● Data excerpts
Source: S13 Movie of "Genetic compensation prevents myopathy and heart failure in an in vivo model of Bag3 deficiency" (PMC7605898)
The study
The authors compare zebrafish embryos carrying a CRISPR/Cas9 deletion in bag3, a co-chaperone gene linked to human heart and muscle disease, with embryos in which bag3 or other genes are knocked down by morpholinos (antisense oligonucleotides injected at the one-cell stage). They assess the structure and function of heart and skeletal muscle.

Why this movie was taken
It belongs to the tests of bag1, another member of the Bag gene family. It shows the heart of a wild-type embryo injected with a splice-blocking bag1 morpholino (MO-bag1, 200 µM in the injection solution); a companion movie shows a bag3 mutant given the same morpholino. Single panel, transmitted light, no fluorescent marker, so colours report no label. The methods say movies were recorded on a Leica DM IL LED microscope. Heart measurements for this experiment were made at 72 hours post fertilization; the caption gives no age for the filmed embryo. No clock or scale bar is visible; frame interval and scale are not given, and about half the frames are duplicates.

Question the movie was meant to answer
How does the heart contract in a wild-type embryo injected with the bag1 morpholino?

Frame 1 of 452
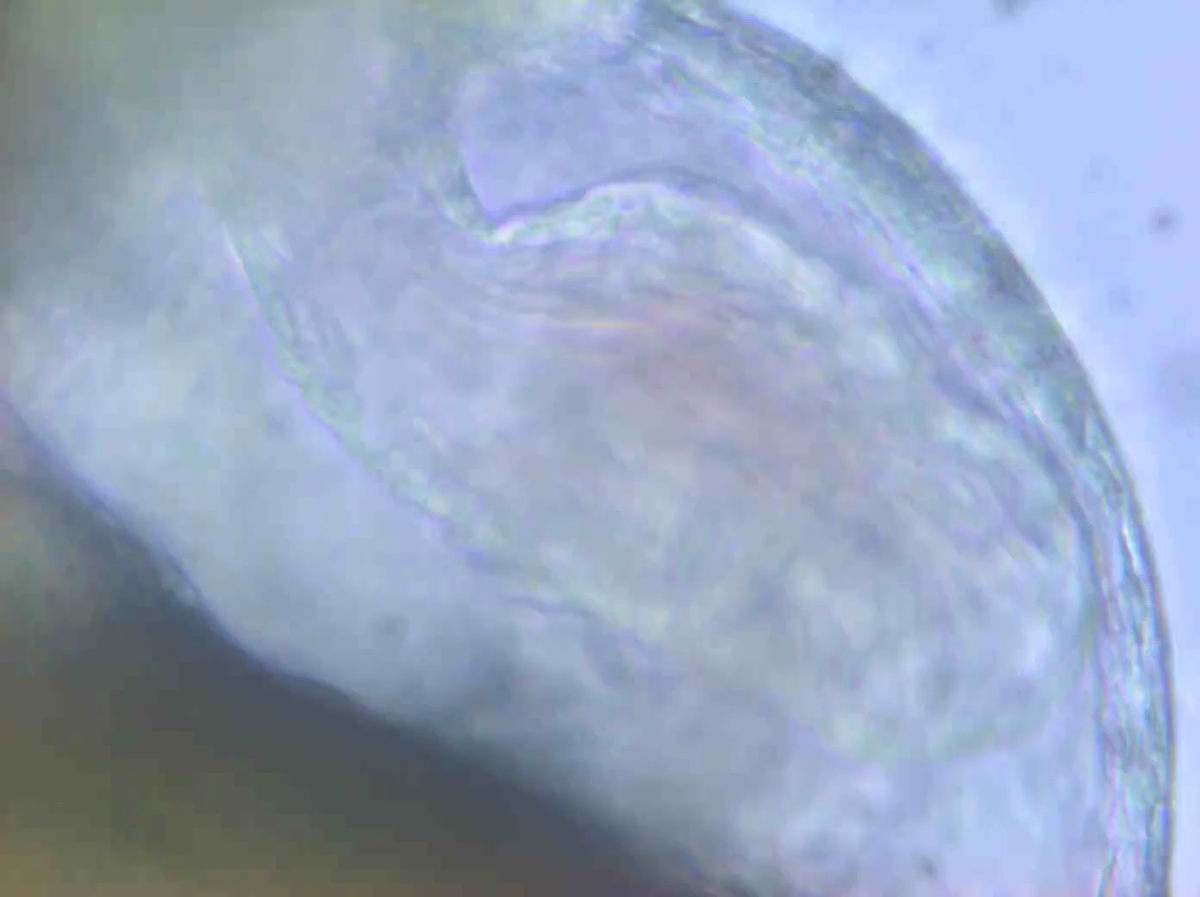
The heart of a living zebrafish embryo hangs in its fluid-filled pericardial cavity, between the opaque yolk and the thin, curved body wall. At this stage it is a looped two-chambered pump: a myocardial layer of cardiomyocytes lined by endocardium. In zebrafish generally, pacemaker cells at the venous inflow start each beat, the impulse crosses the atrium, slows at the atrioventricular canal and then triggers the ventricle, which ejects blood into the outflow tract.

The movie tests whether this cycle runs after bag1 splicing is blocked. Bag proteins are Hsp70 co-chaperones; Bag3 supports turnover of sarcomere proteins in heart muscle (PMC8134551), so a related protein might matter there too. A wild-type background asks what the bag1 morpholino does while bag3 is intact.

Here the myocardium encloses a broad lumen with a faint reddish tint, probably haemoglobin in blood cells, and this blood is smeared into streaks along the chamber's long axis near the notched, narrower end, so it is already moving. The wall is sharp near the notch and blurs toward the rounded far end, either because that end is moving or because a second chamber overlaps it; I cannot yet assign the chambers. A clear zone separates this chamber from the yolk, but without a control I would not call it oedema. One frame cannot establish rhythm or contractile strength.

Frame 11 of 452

==

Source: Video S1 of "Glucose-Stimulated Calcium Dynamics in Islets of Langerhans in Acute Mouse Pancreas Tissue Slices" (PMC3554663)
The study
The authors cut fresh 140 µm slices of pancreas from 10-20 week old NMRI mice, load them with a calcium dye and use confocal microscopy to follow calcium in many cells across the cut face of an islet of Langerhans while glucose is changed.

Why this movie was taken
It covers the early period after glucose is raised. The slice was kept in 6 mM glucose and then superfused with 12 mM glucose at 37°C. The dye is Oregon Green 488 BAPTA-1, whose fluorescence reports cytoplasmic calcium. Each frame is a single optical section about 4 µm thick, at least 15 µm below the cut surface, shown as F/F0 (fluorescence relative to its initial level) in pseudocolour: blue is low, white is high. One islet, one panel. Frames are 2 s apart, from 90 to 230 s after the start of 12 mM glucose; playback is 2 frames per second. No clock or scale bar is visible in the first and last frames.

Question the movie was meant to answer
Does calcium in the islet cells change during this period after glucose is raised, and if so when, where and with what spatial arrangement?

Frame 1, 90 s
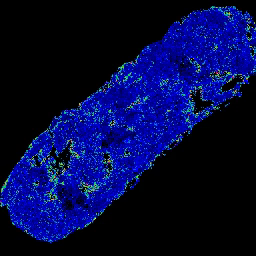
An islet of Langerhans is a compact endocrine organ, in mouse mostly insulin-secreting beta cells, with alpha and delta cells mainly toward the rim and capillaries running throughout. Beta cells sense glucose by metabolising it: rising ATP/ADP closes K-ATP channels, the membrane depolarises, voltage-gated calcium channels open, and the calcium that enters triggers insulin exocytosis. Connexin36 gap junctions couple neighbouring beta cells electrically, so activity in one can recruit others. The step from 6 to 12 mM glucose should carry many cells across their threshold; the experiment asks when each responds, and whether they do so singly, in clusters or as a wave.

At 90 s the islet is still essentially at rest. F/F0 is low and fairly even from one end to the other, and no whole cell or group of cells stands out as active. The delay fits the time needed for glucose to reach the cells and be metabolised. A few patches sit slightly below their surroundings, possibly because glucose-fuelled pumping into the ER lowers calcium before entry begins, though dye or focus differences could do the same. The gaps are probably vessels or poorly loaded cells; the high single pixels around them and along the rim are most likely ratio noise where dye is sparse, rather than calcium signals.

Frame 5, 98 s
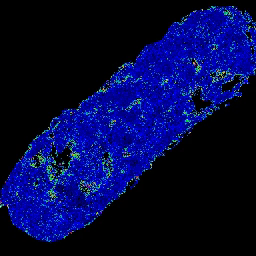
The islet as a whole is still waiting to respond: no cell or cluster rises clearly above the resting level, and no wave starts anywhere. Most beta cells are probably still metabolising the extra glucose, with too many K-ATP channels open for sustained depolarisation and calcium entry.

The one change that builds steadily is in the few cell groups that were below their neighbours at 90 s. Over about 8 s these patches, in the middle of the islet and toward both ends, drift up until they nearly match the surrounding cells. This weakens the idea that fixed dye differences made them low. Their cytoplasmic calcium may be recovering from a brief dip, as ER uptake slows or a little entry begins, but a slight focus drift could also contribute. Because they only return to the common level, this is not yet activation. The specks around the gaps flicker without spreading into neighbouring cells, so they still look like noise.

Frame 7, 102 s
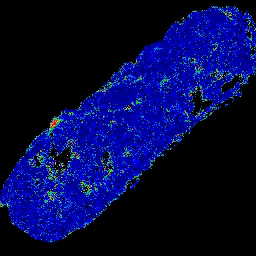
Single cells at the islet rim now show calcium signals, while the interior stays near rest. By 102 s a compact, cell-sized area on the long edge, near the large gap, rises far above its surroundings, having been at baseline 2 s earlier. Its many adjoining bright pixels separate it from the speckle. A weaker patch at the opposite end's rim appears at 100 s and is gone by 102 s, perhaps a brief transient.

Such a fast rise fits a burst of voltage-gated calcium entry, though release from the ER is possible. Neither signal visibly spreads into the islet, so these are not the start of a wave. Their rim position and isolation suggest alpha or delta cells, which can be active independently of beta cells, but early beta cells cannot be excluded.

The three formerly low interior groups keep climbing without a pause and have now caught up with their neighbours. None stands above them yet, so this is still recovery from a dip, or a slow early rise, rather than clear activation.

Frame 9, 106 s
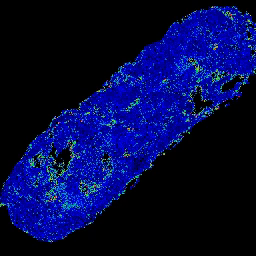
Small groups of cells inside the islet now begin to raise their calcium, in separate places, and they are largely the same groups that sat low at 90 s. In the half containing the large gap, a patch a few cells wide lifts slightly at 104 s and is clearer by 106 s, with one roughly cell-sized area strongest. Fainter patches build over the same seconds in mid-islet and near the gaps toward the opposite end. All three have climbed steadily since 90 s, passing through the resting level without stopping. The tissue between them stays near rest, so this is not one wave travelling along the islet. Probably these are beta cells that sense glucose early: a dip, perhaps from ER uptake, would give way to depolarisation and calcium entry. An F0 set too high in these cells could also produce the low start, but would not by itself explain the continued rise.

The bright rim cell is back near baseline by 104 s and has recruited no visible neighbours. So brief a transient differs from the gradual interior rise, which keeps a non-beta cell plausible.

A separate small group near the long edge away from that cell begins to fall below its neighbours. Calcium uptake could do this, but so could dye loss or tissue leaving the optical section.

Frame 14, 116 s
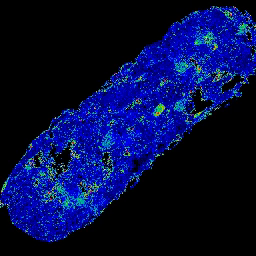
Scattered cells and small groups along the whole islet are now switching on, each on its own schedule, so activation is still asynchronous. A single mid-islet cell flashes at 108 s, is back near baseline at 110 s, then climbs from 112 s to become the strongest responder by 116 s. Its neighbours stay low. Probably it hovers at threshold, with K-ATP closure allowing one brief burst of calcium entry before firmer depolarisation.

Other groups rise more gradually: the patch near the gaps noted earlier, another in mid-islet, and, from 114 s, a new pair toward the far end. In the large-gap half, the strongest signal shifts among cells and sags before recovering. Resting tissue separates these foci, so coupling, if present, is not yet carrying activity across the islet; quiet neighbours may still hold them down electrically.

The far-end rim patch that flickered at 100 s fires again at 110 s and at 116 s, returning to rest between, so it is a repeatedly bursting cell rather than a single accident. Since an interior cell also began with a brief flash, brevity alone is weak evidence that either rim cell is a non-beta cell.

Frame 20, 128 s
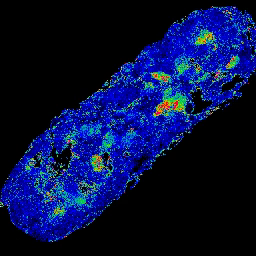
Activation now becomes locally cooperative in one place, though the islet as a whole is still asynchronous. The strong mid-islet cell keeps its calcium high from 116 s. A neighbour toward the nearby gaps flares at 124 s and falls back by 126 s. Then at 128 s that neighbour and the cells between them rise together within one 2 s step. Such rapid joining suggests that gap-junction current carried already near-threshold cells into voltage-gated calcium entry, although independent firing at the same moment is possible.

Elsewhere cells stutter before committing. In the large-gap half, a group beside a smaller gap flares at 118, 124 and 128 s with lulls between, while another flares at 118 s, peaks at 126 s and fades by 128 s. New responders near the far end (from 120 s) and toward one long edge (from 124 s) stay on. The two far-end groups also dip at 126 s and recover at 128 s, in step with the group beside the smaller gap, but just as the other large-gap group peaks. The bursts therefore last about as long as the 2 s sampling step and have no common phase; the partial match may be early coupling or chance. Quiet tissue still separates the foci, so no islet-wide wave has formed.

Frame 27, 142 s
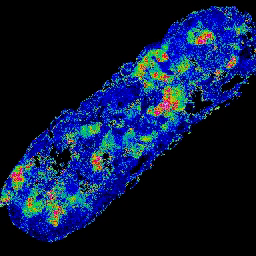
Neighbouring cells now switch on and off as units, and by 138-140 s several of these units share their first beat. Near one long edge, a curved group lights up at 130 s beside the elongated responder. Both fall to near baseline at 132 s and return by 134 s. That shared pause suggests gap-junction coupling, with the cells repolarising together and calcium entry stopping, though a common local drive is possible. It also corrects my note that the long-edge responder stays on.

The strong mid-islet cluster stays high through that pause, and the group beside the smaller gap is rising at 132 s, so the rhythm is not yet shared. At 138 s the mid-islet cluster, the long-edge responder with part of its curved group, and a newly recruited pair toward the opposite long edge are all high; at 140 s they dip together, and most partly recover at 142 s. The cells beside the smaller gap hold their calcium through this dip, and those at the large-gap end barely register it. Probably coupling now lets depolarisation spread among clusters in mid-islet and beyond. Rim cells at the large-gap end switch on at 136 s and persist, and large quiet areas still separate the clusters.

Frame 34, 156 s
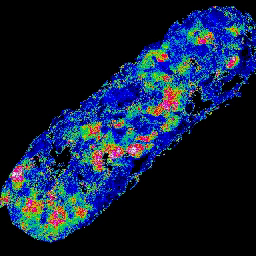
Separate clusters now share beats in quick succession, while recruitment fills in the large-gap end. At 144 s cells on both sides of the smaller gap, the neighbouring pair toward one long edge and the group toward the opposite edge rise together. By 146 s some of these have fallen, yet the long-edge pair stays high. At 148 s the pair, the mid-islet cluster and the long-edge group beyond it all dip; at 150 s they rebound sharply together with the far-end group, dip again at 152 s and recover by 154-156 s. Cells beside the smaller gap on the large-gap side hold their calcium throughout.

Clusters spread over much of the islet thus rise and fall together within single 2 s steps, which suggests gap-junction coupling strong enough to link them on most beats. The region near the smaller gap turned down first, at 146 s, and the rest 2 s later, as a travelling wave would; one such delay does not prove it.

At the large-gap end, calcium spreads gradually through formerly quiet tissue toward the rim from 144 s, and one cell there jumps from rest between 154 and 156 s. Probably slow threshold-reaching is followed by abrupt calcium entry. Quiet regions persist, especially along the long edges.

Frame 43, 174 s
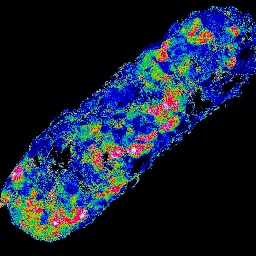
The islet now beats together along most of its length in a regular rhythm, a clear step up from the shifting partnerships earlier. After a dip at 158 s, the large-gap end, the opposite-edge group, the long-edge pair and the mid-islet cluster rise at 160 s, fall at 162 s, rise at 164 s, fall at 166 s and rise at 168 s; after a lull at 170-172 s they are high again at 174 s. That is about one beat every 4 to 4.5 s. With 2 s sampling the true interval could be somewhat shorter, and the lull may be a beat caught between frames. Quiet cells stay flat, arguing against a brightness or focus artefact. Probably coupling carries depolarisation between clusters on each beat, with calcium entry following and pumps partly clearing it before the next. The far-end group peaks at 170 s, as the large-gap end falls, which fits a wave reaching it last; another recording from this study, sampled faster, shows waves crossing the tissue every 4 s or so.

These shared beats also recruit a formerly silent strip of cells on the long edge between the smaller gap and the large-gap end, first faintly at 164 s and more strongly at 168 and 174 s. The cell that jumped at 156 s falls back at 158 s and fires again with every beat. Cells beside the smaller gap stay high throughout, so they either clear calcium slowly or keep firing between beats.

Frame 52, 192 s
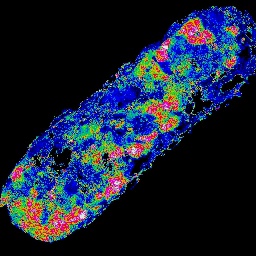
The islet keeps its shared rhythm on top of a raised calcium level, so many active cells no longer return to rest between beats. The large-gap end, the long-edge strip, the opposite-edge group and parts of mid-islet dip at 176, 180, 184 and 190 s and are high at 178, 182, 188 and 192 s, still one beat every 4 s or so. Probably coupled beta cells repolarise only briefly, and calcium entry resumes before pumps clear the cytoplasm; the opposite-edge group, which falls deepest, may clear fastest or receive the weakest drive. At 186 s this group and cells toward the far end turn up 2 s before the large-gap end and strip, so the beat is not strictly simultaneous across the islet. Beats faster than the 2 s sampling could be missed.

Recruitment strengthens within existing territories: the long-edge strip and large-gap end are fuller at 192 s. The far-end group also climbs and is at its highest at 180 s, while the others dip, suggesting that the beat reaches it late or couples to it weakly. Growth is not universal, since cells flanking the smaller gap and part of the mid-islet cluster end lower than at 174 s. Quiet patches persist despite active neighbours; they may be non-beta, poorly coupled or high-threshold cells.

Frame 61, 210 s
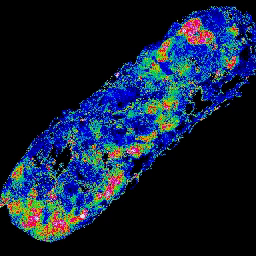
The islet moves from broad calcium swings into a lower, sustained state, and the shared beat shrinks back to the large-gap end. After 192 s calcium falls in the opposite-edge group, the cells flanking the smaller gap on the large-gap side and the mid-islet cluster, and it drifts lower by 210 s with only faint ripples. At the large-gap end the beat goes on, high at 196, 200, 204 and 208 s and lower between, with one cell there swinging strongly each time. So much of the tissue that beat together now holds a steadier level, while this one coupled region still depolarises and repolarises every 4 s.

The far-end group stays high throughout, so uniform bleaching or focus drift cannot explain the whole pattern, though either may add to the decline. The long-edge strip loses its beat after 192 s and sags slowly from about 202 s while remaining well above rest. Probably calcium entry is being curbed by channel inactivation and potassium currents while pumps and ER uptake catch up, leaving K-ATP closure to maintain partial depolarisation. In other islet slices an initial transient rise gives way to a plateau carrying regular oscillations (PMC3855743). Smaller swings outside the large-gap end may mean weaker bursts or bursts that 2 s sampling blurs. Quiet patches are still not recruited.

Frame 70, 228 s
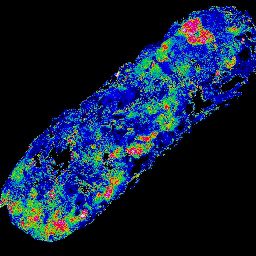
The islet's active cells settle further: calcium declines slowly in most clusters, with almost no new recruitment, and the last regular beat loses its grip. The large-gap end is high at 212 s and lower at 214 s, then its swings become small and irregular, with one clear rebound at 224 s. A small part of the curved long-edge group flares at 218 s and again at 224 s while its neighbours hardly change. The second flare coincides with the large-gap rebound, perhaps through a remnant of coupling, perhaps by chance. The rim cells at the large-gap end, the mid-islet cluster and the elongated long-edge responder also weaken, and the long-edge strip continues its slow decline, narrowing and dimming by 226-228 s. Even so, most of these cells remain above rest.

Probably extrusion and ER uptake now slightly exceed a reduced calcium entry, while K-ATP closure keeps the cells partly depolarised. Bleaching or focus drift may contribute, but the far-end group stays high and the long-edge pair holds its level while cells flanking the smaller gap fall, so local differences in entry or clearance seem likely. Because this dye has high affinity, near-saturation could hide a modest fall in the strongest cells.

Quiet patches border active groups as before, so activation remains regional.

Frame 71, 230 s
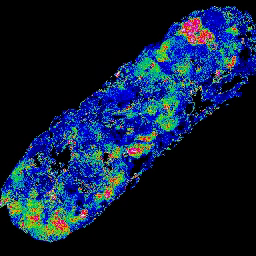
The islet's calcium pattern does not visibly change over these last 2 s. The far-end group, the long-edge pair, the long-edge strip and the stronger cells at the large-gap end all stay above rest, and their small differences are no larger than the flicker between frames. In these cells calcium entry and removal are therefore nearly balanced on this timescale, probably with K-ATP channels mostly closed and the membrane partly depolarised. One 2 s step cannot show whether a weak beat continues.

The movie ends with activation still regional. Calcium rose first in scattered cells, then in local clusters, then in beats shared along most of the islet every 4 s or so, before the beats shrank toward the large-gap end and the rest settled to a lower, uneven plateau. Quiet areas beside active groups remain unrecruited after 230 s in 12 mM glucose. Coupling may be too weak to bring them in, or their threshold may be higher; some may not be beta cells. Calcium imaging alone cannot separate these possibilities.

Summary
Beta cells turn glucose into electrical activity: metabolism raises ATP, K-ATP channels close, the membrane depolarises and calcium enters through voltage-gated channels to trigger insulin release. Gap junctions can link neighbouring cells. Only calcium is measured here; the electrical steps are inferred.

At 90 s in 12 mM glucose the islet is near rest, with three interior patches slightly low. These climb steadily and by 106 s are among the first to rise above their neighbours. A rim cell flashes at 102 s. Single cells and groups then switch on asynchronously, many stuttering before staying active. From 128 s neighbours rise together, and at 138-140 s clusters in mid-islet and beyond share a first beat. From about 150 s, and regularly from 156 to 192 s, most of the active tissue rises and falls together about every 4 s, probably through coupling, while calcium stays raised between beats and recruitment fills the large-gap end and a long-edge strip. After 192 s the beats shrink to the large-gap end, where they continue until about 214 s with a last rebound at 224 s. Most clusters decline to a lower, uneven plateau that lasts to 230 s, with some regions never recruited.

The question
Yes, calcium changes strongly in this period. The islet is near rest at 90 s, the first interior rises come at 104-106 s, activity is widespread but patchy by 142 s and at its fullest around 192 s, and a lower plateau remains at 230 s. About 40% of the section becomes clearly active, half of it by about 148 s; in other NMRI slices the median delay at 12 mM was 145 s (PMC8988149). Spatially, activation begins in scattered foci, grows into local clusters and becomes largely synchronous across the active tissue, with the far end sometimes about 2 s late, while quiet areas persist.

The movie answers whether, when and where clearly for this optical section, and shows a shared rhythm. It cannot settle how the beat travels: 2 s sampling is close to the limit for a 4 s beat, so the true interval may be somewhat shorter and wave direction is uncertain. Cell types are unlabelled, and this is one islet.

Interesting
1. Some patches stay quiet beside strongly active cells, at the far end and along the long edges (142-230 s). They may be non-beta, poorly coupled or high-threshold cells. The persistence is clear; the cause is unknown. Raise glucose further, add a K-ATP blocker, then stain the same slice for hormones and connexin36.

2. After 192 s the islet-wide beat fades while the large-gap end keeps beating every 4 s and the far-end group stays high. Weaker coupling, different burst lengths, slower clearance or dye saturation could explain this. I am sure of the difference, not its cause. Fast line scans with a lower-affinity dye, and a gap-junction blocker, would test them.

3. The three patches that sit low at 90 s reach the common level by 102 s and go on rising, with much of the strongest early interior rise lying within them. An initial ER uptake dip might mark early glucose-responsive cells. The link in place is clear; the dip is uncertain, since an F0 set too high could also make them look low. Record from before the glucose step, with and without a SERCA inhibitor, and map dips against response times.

● What to do
State the number of lines in the data that carry "Source", and add nothing to it.

● Result of this exercise
2